Almost unanimously. Fred had the highlights and no one laid a glove on Huck, so what gives? It may be that the negative press lately for Huck is starting to penetrate and translating into Mitt looking more substantive by comparison. Plus, he laid off the quips, which neutralized his natural advantage at these things; combine that with the fact that people were looking more closely at his answers in light of his new status — especially the one about health care, which sounded suspiciously universal-friendly — and you may have a sense of why the word “Huckabomb” is uttered here.

Geraghty calls it the worst debate ever. Let the focus group’s opinion of the moderator be your guide as to why.

Update (Bryan): I have to agree with Geraghty, this was the worst debate yet. Fred scored points with me and a whole lot of others by refusing to stick with its format. If he treats Washington’s playas with similar disdain he will achieve greatness as president.

I think overall Romney won this one, though, by taking what the debate format gave him. He didn’t have to go on the attack against Huckabee, and just delivered crisp answer after crisp answer to every issue. It helped him that Rudy and McCain all but failed to show up and Huckabee left his trademark sense of humor at home, but Romney could still have fumbled somewhere.
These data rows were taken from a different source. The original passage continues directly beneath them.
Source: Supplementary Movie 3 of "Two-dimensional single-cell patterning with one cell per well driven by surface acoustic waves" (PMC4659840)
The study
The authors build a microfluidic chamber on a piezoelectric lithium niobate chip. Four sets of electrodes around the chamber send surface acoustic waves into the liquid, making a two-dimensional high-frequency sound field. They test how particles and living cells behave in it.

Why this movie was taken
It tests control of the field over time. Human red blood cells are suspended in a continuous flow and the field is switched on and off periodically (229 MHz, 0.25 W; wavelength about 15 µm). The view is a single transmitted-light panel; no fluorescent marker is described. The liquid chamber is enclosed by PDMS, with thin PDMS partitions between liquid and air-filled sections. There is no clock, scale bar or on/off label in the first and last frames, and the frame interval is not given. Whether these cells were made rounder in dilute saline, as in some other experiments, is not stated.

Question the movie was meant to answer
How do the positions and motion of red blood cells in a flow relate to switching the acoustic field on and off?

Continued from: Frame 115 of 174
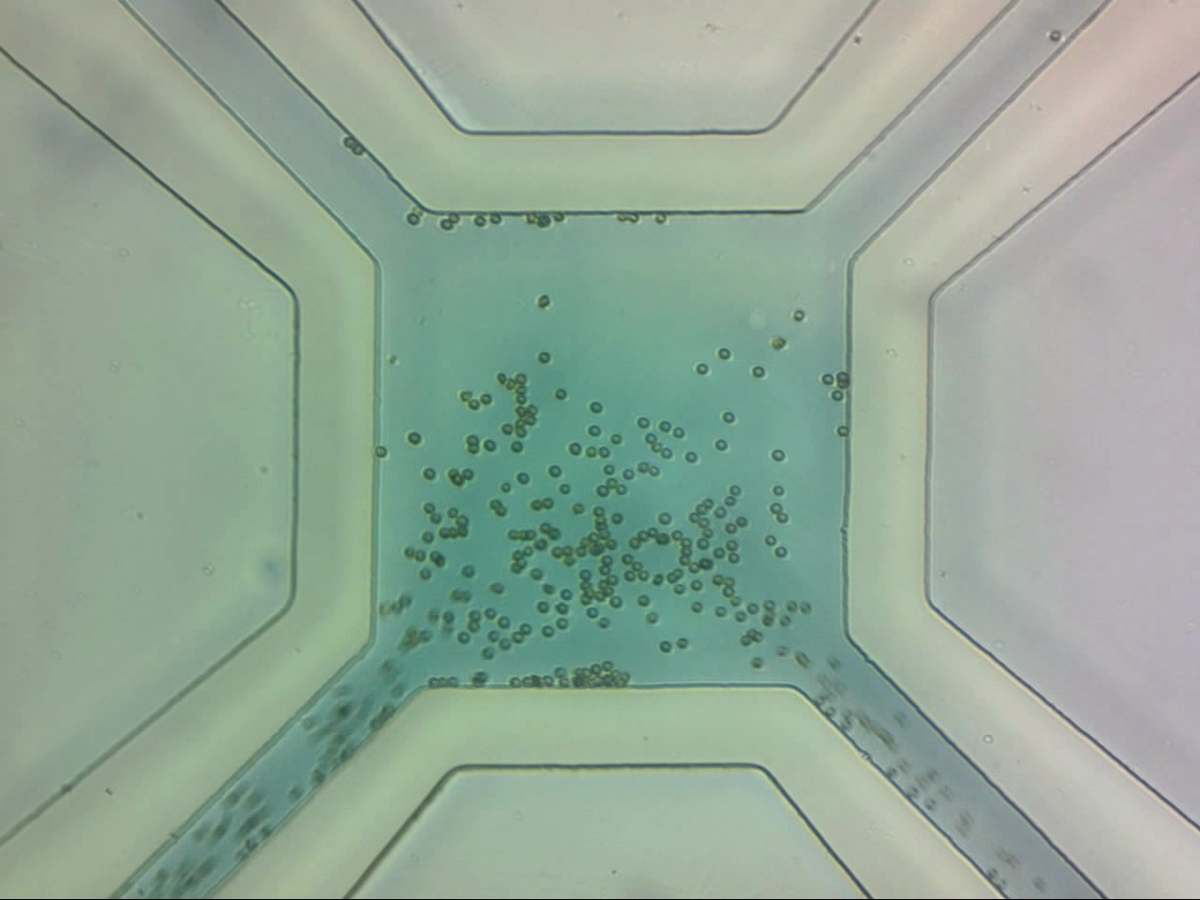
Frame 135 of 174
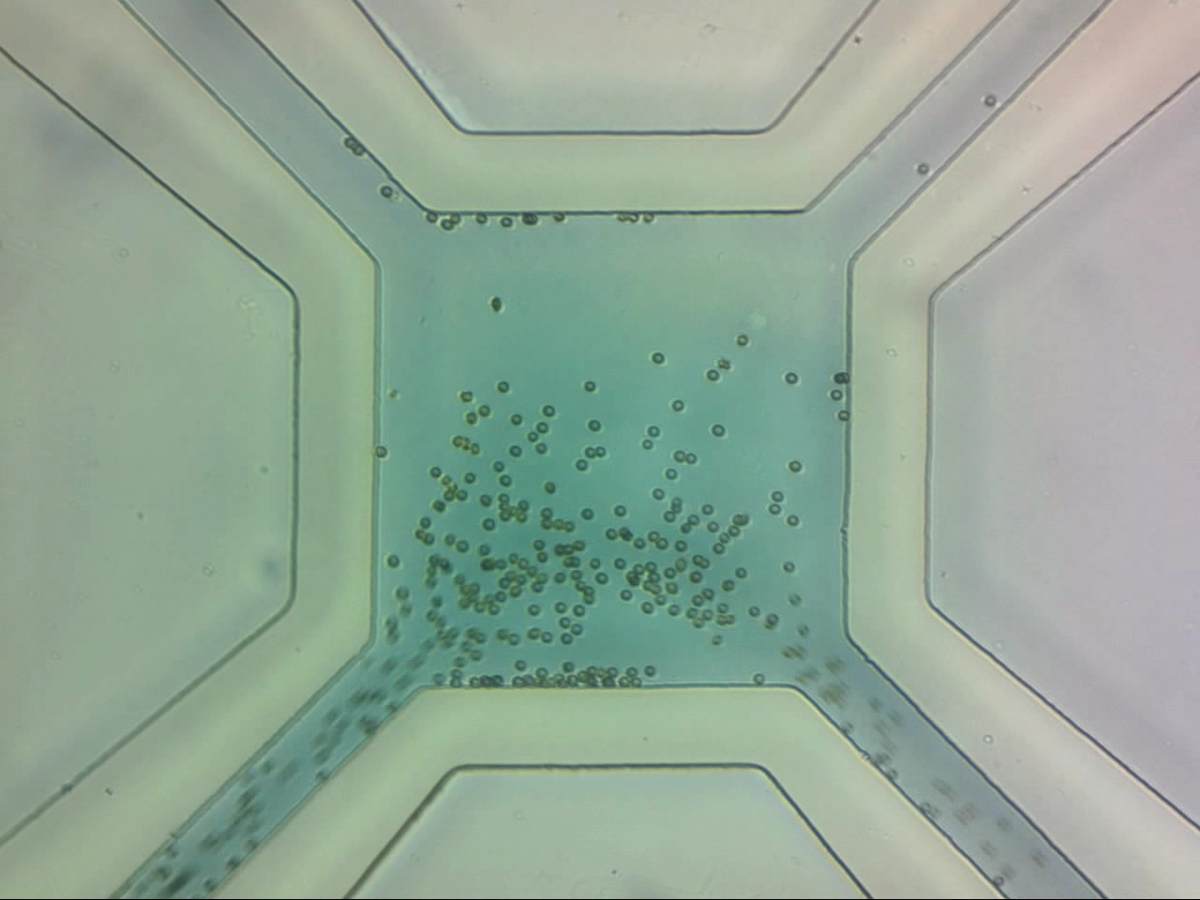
The red cells pass through another capture and release and are drifting again at frame 135. They snap into the diagonal grid at frame 116, hold through 124 while the outlet channel drains and a queue builds at the lower right entrance, then are loose at 125 and refill the outlet. That release comes 21 frames after the last, so the cycle is steady. Trapping still shows no obvious fatigue or lysis.

Release lets the central band and queue spread left toward the outlet. Held cells in the upper left are again dark, tilted ovals that turn rounder, as expected of tilting discs. The lone upper cell shows a narrow profile at 135 while others drift, so shear probably tumbles it without sound. It barely moved during the hold, yet about three in ten cells in the centre and right slid up and left along the rows, so the slip depends on where a cell sits.

The lower-wall heap spreads into a row by about 124, then cells sliding in from the right stack up again by 132–135. A cell beside the upper left corner creeps into the upper left channel. Both fit weak wall contact in slow fluid rather than firm adhesion.

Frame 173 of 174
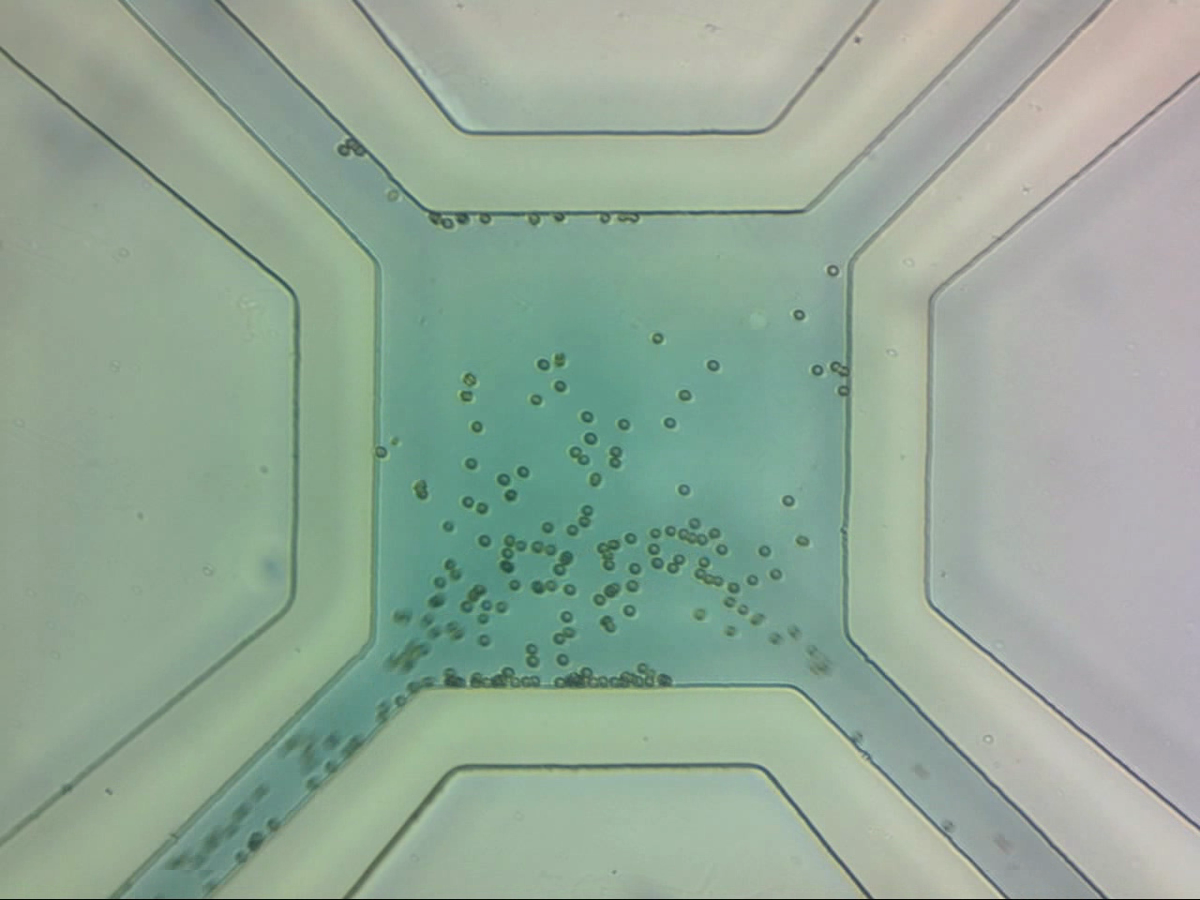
The red cells complete two more captures and releases and end the interval draining toward the lower left outlet. They are caught at frame 137, held to about 146 and free at 147; they snap back into the same diagonal sites at 157, hold through 166 and are loose at 167. Releases from 17 to 167 average about 21 frames per cycle and vary by only a frame or so, so the switching stays regular and trapping does not visibly weaken.

A square of four cells near the left wall keeps its sites throughout the last hold, then breaks up. Several centre and right cells instead slide up and left along the rows while held, in both holds. After release, upper cells move left and slightly down. The upward part therefore comes and goes with the sound: probably guidance by the rows, with streaming or a travelling-wave push possible too.

The queue at the lower right entrance swells to a clump by 165, then spreads left as an arch. Fewer cells now occupy the chamber, roughly 30% less cell area than at 135, and the inlet looks sparser, probably because release exports cells faster than they arrive. A few tilted ovals near the top turn rounder after release, but most cells looked nearly round throughout. No lysis is evident.

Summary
The red cells move under two competing influences: drag from the flow, and a force that appears and disappears cyclically, most likely acoustic radiation force. When it appears, disordered cells shift about a cell width or less into a diagonal grid, mostly one cell per site, while flow continues. Nearest sites are about 1.4 cell diameters apart, close to 10.6 µm if the grid repeat is the 15 µm wavelength. The outlet channel then drains, and arriving cells queue near the lower right entrance. When it disappears, drag breaks the rows and carries cells toward the lower left outlet, fastest near its mouth.

There are eight holds, at about frames 4–16, 24–37, 48–59, 72–81, 93–103, 116–124, 137–146 and 157–166. Releases come every 20–22 frames, but the first three holds last 12–14 frames and the later ones 9–11. Different cells fill the grid each time, yet its sites stay in the same places, so the sound field, not the cells, sets them. Cell area in the chamber falls by about half by frame 173; it stays nearly level during holds and drops mainly between them, probably because release exports cells faster than they arrive. Trapping shows no obvious fatigue, and no lysis is evident; neither tests cell health.

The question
The movie answers this largely for position and partly for cause. Cells alternate between grid positions and drifting with the flow. The first capture (frames 3–4) and release (16–17) show it, and it repeats eight times, with no trace of the grid left while cells drift. Capture and release each take about one or two frames.

Control differs by place. In the left half almost no cell changes site during a hold. In the centre and right, roughly one cell in eight to one in three slips up and left along the diagonal rows, some by four or five sites. Several cells on the right and upper walls also park during holds and creep along the wall between them. Lower-wall cells only slow down.

The link to the field is inferred, because no on/off label appears. Periodic flow stoppage is unlikely, since cells keep entering and the outlet drains during holds. Without a time scale, response time and force cannot be calculated.

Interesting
Held cells in the upper left, most clearly in frames 24–37, look oval with a shared tilt along the rows and turn rounder and randomly oriented after release; most cells elsewhere stay nearly round. Acoustic torque probably tilts the discs, though stretching or two cells in one site is possible. I am fairly sure of the shared tilt and unsure of the cause. Side-view or holographic imaging, with rigid (fixed) discs and sphered cells as controls, would separate them.

Slipping cells go up and left in every hold, although the same region drifts left with no rise when the field is off. The rows seem to confine cells better across than along, so leftward drag may simply be steered. At least one lone cell ran nearly twice as fast as it drifted, so streaming or a travelling-wave push, or lifting into faster flow, probably adds to drag. I am sure of the direction and unsure of the force. Tracer beads, runs without flow and swapping the relative power of the electrode pairs would test this.

Right-wall cells advance about one grid repeat per release, so the sound field reaches at least that wall and most of those cells are not firmly stuck. Lower-wall cells slide and heap up repeatedly, and drifting cells form short chains, from weak adhesion, slow near-wall flow or collisions between cells at different heights. I am unsure which. Coating the PDMS with albumin, varying plasma protein or dextran, and tracking wall cells at several flow rates would help.

He didn’t. This debate played up finesse, unflappability and issue command by the bullet point, which are Romney’s strengths. If you want a national CEO, Romney’s your candidate. This debate should help him.

Huckabee may start to slide after this one. Imho he came across less like a candidate and more like a second-rate preacher at invitation time. Too emotional. Too personal. A little too, I don’t know, treacly I guess. His tone just didn’t work for me. I want a national CEO with some of the slaptastic irascibility of Fred. A president who “feels my pain?” Do Not Want.